Stored data entries
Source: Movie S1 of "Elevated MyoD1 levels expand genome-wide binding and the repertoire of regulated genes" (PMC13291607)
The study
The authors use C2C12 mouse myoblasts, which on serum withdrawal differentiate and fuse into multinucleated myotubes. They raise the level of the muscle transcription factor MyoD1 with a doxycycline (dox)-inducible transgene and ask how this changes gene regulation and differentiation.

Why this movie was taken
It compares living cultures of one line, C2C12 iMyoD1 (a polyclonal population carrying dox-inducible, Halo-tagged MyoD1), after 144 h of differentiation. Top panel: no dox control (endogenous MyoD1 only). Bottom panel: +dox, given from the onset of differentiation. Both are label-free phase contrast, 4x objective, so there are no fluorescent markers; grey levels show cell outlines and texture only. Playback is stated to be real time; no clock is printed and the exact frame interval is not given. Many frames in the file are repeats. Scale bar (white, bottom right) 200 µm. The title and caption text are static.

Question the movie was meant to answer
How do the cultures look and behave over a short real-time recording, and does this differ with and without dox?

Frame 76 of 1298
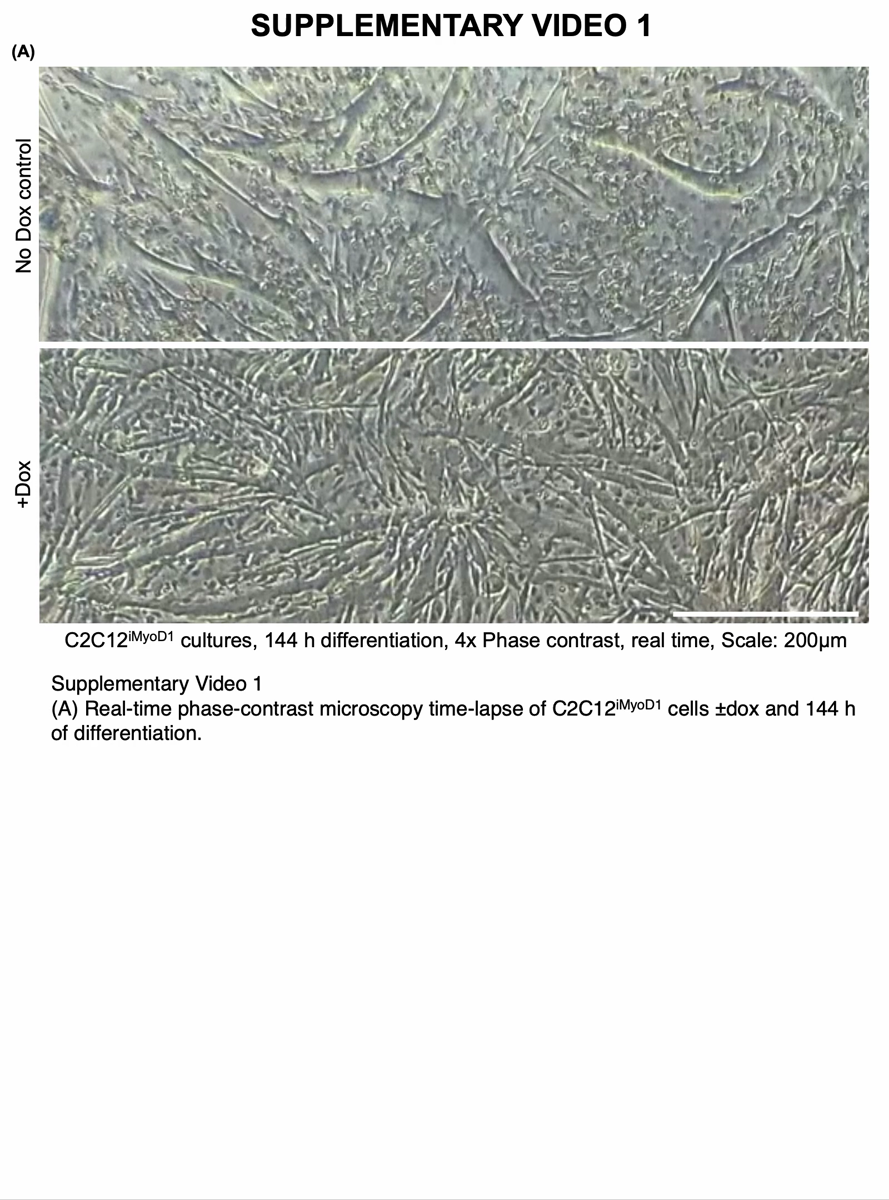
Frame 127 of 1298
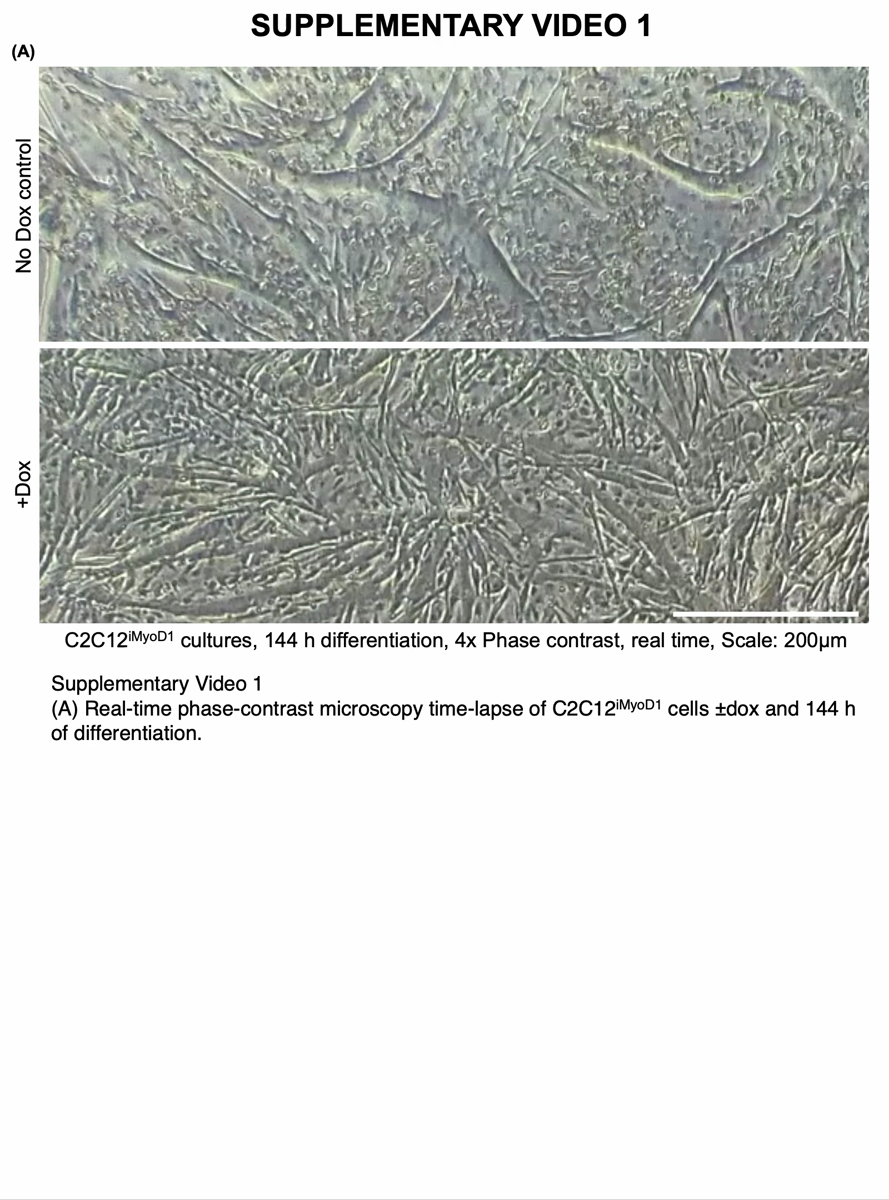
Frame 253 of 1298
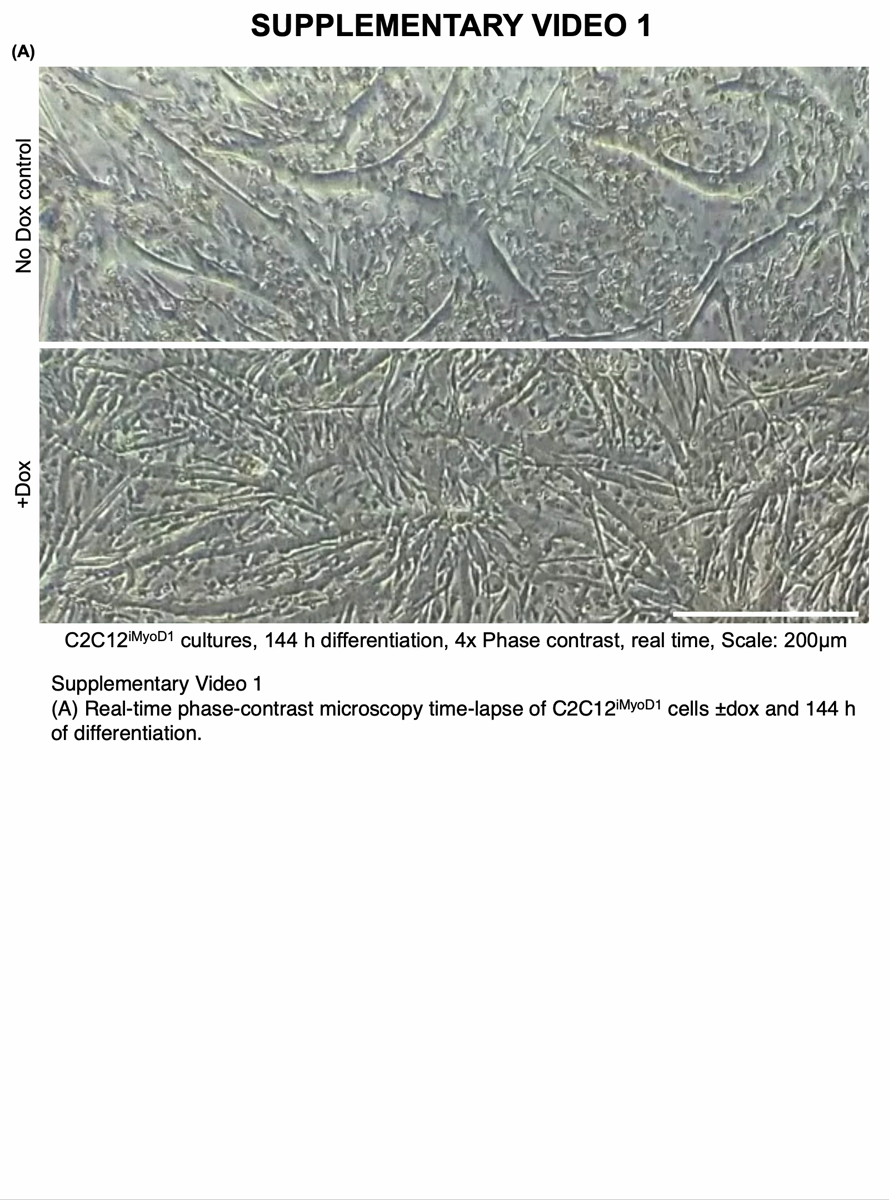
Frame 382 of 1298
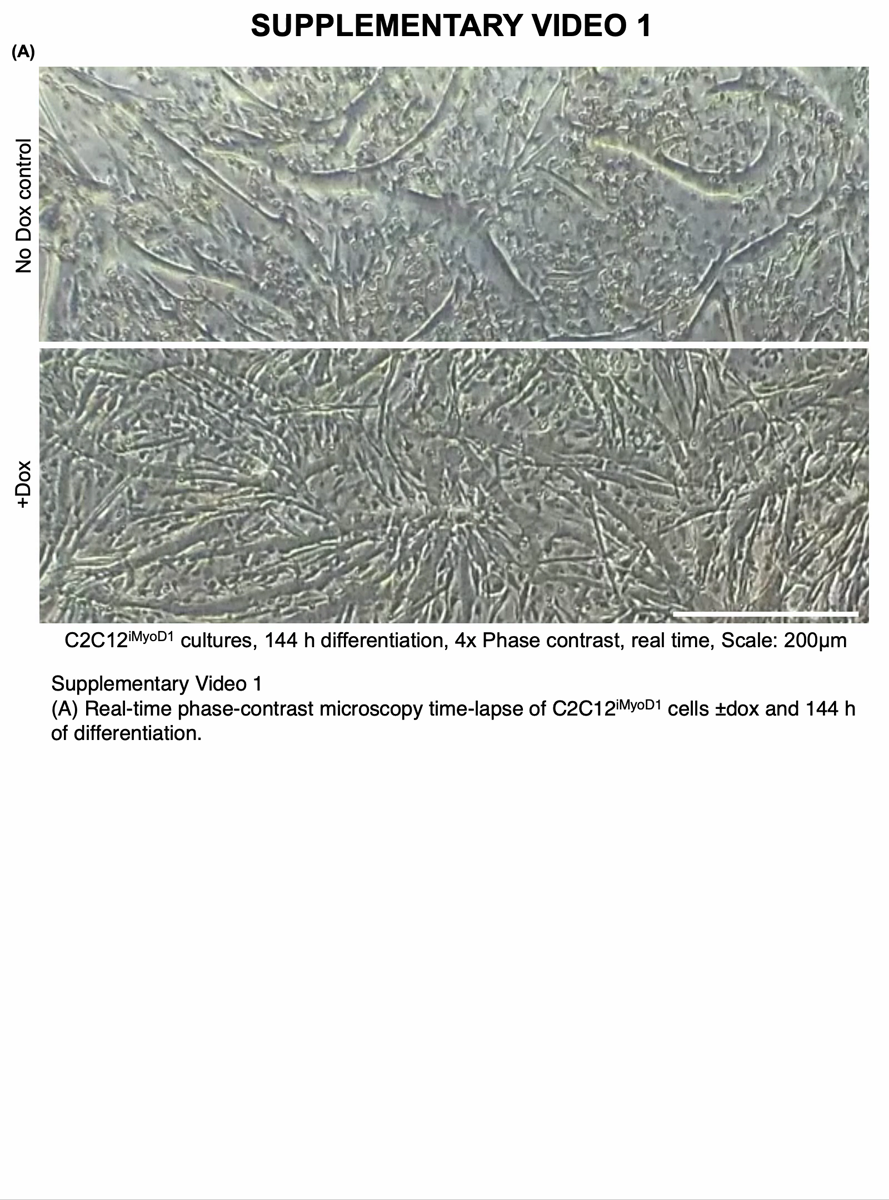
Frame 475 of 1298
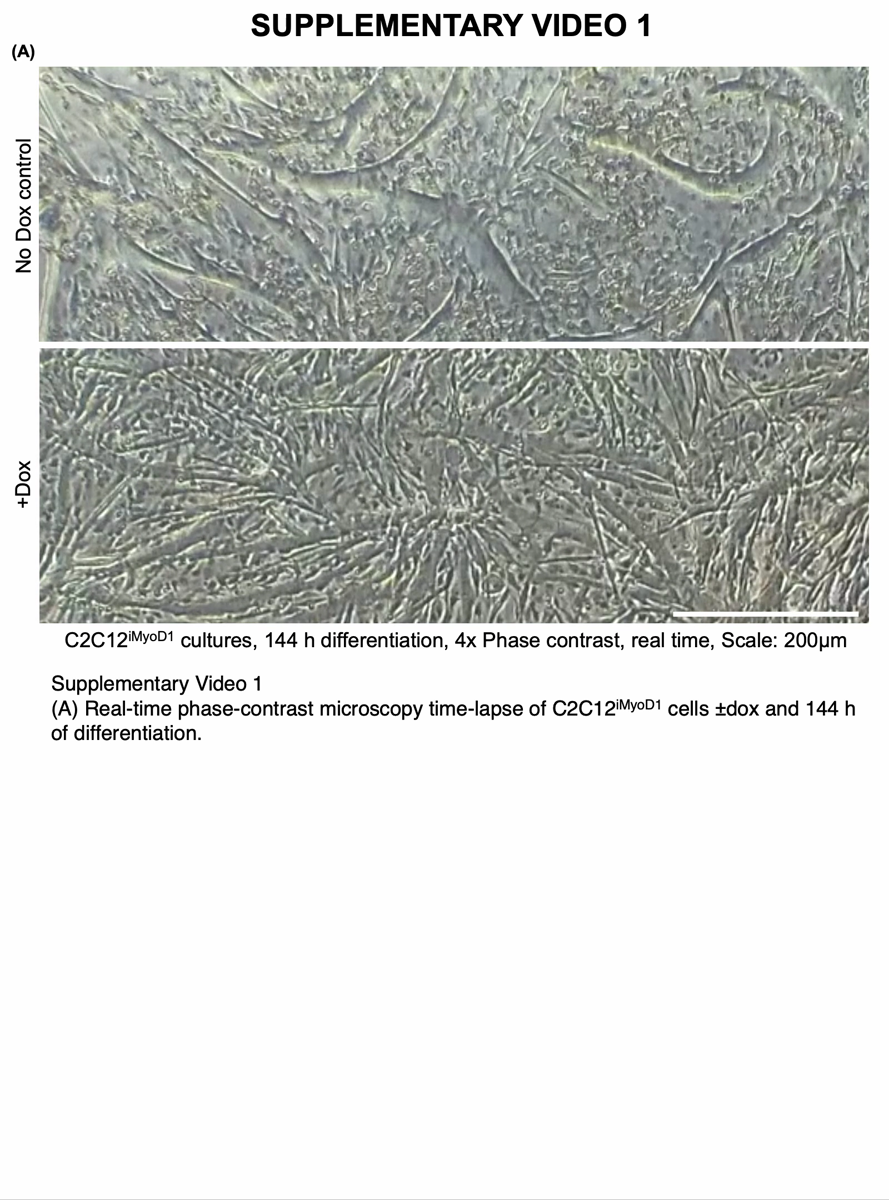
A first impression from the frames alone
The focus lies between the two beating groups yet moves last, so activation is not a simple wave crossing it. At frame 253 the far bundles are mostly displaced, the near-side cells are about halfway and the focus has barely moved. Later beats near 403, 442, 496 and 988 also show the focus lagging the far bundles. A plane wave from far to near should reach the focus before the near side. Inference: excitation may bypass the focus through another bundle or a branched syncytium, both groups may follow a source outside the field, or the focus may be a passive anchor that moves only when opposing pulls become unequal. The last would make its lag mechanical.

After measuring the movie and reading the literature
Star-shaped junction in beating muscle moves late
In one dish of spontaneously twitching mouse muscle cells, the star-shaped meeting point of several bundles starts to move slightly after cells on both sides of it in nearly every beat that can be judged, and tissue beside the star shortens late too, though what causes the delay is untested.

The cause of the delay described here is untested: phase contrast shows movement, not excitation, and the deciding tests (calcium or voltage imaging, cutting the flank) cannot be run on this file. Everything below concerns one junction in one culture.

With doxycycline this C2C12 sheet twitches as a connected network; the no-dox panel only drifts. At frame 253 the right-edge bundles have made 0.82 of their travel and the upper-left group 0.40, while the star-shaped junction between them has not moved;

[Exercise prompt] Send back every record exactly as it stands, except the pictures.

[Exercise result]
Source: Movie S1 of "Elevated MyoD1 levels expand genome-wide binding and the repertoire of regulated genes" (PMC13291607)
The study
The authors use C2C12 mouse myoblasts, which on serum withdrawal differentiate and fuse into multinucleated myotubes. They raise the level of the muscle transcription factor MyoD1 with a doxycycline (dox)-inducible transgene and ask how this changes gene regulation and differentiation.

Why this movie was taken
It compares living cultures of one line, C2C12 iMyoD1 (a polyclonal population carrying dox-inducible, Halo-tagged MyoD1), after 144 h of differentiation. Top panel: no dox control (endogenous MyoD1 only). Bottom panel: +dox, given from the onset of differentiation. Both are label-free phase contrast, 4x objective, so there are no fluorescent markers; grey levels show cell outlines and texture only. Playback is stated to be real time; no clock is printed and the exact frame interval is not given. Many frames in the file are repeats. Scale bar (white, bottom right) 200 µm. The title and caption text are static.

Question the movie was meant to answer
How do the cultures look and behave over a short real-time recording, and does this differ with and without dox?

Frame 76 of 1298
Frame 127 of 1298
Frame 253 of 1298
Frame 382 of 1298
Frame 475 of 1298
A first impression from the frames alone
The focus lies between the two beating groups yet moves last, so activation is not a simple wave crossing it. At frame 253 the far bundles are mostly displaced, the near-side cells are about halfway and the focus has barely moved. Later beats near 403, 442, 496 and 988 also show the focus lagging the far bundles. A plane wave from far to near should reach the focus before the near side. Inference: excitation may bypass the focus through another bundle or a branched syncytium, both groups may follow a source outside the field, or the focus may be a passive anchor that moves only when opposing pulls become unequal. The last would make its lag mechanical.

After measuring the movie and reading the literature
Star-shaped junction in beating muscle moves late
In one dish of spontaneously twitching mouse muscle cells, the star-shaped meeting point of several bundles starts to move slightly after cells on both sides of it in nearly every beat that can be judged, and tissue beside the star shortens late too, though what causes the delay is untested.

The cause of the delay described here is untested: phase contrast shows movement, not excitation, and the deciding tests (calcium or voltage imaging, cutting the flank) cannot be run on this file. Everything below concerns one junction in one culture.

With doxycycline this C2C12 sheet twitches as a connected network; the no-dox panel only drifts. At frame 253 the right-edge bundles have made 0.82 of their travel and the upper-left group 0.40, while the star-shaped junction between them has not moved;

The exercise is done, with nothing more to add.